Оставаться здесь и ждать, пока дом соизволит сожрать их? Медленно деградировать внутри пространственной петли, запертыми, отрезанными от дома и родных? Сидеть и смотреть, как дом, чем бы он ни был, пожирает ни в чём не повинных людей?
Оля вспомнила розовое детское платьице, и пальцы сами собой сжались на рукоятке ножа. Того, что она нашла на свалке среди сотен других вещей.
Отчаяние клокотало внутри, превращаясь в холодную, безнадёжную решимость.
— Я всё равно пойду и убью его.
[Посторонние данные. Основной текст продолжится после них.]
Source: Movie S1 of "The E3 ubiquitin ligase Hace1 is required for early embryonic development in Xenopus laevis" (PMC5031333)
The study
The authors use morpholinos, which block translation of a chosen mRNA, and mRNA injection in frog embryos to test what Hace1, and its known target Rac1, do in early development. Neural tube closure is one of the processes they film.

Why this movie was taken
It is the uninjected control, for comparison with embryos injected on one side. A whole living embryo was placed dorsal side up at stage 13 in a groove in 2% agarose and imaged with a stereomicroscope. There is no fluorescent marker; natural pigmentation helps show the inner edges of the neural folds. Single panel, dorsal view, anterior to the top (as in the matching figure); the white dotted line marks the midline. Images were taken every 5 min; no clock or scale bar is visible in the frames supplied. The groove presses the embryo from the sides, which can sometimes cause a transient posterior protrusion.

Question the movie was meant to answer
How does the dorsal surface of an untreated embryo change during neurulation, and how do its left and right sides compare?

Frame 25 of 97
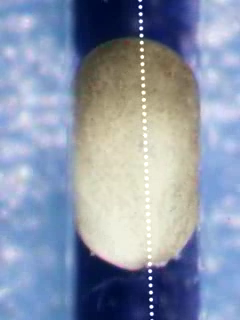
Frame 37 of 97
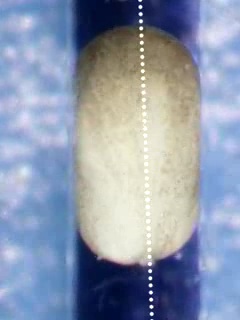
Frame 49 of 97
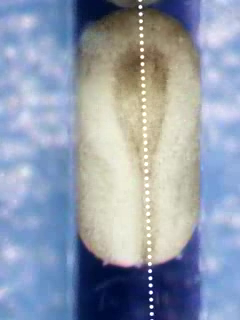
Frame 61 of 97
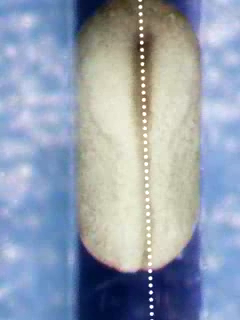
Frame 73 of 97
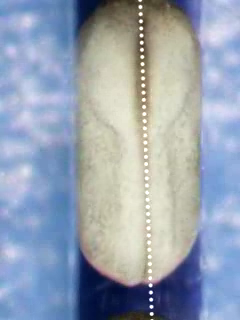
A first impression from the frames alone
The flanking head ectoderm turns pale as the plate darkens. Seen: at frame 39 the dorsal head surface is brown almost to its lateral edges. By frames 47-53 the areas beside the plate are pale, while the plate is much darker and narrower. The notes explain the darkening but not the paling. Inference: the pigmented area may have been mostly plate that was gathered in. Alternatively, epidermal cells may widen their apices and dilute their pigment as they are pulled medially, pale tissue may move up from the flanks, or the rising folds may reflect more light. Apical widening would bear on the dispute over whether epidermis pushes or is pulled.

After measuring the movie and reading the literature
Pale skin slides in beside the closing brain
In one untreated frog embryo the sides of the head turn pale for about two equal reasons: brown tissue there moves off toward the midline while already paler tissue slides in behind it, and the arriving tissue itself looks brighter, which turning toward the light could explain.

Untested first: cells are not resolved, no marker shows which tissue is plate or epidermis, and lighting was not varied. Pigment dilution by apical widening therefore cannot be tested, nor can the movie say whether epidermis pushes or is pulled.

The observation holds. In the one untreated embryo both head flanks brighten by about 43 levels between frames 39 and 54 and lose their brown tint as the plate darkens, while the background is steady. Paling is already under way by frame 30, so frame 39 is its middle.

Part of it is a change of which tissue is there. Kymographs show brown flecks converging on the midline with a pale sheet behind them. Tracked back, flank tissue of frame 53 lay about 25 pixels further posterior and 12-13 further lateral, and was already paler than what it replaced. This gives 57% of the gain on the left and 50% on the right. About half of the brown head pixels (43-63%) end in the dark plate, few end pale. Two of the first reader's guesses, plate gathered in and pale tissue arriving, are supported.

The rest is brightening of the same tissue, about 20 levels. Trunk flank, already pale, brightens by 10-22 levels too. On a synthetic cylinder that only rotates inward, shading alone brightened tracked tissue by 1.12, like the 1.10-1.14 seen, though that value depends on the shading assumed. The same test inflated stretch to 1.37-1.48 when none existed, so the apparent head stretch of 2.0-2.9 is not reliable.

The other movies give a mixed answer. In S2 the flanks pale and the injected side, with its delayed fold, does so about eight frames later; transport is 13 of 27 levels on one side and 27 of 43 on the other. In S3, where the plate starts pale and the sides brown, there is no net flank paling. Paling thus occurs in two of three embryos and appears to depend on the starting pigment pattern.

The source paper shows the change in Fig. 4b without comment and measures only fold distance. The biology beneath it is known: in live Xenopus, superficial ectoderm beside the plate moves medially and its cells enlarge (PMC9340557). What remains new is only the pigment appearance. Its use is a caution: colour at a fixed place on a neurula is not pigment per cell.

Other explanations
1. Epidermal apical widening dilutes pigment. For: apparent head stretch of 2.0-2.9, above the synthetic bias of 1.37-1.48; surface ectoderm cells are known to enlarge (PMC9340557). Against: brightening hardly follows stretch, and shading alone gives x1.12 under the assumed model, the same as observed. Cells are not resolved. Main cause: about 0.07; some contribution: about 0.4; untestable here. 
2. Shading or reflection from turning or rising tissue. For: trunk flank brightens as much, synthetic test. Against as sole cause: converging streaks and tissue already paler before arrival. Main cause: about 0.25; contributor: about 0.85. 
3. Exposure or white-balance drift: rejected by flat agarose. Block-coded chroma steps near frames 30, 45 and 60 mean blue/red is only supportive. 
4. Forward elongation of the embryo in the frame (anterior edge at x 110-130 moves from row 28 at frame 37 to 18 at frame 45): real, and included in transport as measured at a fixed place.

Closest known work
PMC9340557 (opened): live Xenopus imaging with single-cell tracking; surface ectoderm moves medially with the plate, its speed rises sharply in apical constriction, area of superficial cells next to the plate increases (n=100 cells per time point), movement judged passive. Same: medial movement of ectoderm beside the narrowing plate. Differs: fluorescent cell-level data; a search for 'darker' and 'melanin' and for 'pigment' in it brought up no passage on pigment. Left as new: only the pigment appearance and its rough split, in 2 embryos. PMC5106510, PMC10733383, PMC12448316: search openings only, not opened. PMC5031333: source, opened.

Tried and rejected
Exposure drift: rejected. Blue/red as illumination-free pigment: limited by blocky chroma and blue rim light. First S2/S3 windows fell partly outside the embryo, replaced. ILK flow failed on many head points. Stretch against brightening did not separate dilution from shading, and the synthetic test showed why. A check returned nothing; its tests were rerun as checks, without the forward-backward filter. My first statement that transport was a little over half on both sides was narrowed after a check.

А потом, если начну превращаться в чудовище — покончу с собой.
— Эй, а ну стой, — ломанулся вслед за ней Женька. — С ума сошла?
— У нас что, есть выбор? — горько усмехнулась Оля. — Я видела достаточно. Больше в этом проклятом доме никто не умрёт. Кроме… ну, нас, может быть.
Она развернулась и уверенно зашагала вверх по лестнице. Если ему понадобится, он пойдёт за ней. Если нет… что ж, он и так здорово помог им всем — хоть до сих пор и не рассказал правды.
Женька нагнал её на середине пролёта. Какое-то время шёл рядом, ничего не говоря, и нарушил молчание, лишь когда они прошли половину второго этажа.
— Ты уверена, что у тебя получится?
— Думаю, — Оля скривила краешек губы в усмешке, — это вопрос доверия. Так ты со мной?
— Нет, блин, здесь останусь. А куда ещё? Только вперёд.
— Отлично. — Оля искоса посмотрела на одноклассника. — Жалко, правда, что я так и не узнаю, кто ты такой, но… есть вещи и поважнее. Пошли.
Она думала, что её голос задрожит и сорвётся, но ошиблась.
Дом негодующе скрипел, пока они поднимались вверх. Пол трясся, стены, как показалось Оле, ходили ходуном. Услышал, о чём они говорят, и не захотел для себя такого конца?
В ноздри ударило резким запахом клубники: похоже, тени решили взяться за них всерьёз. Тело налилось свинцовой тяжестью, Олю потянуло к земле, как когда-то Стаську. Мысли двоились, троились, сбивали с толку. В голове взрывался калейдоскоп эмоций: ужас, злость, эйфория, усталость и снова ужас.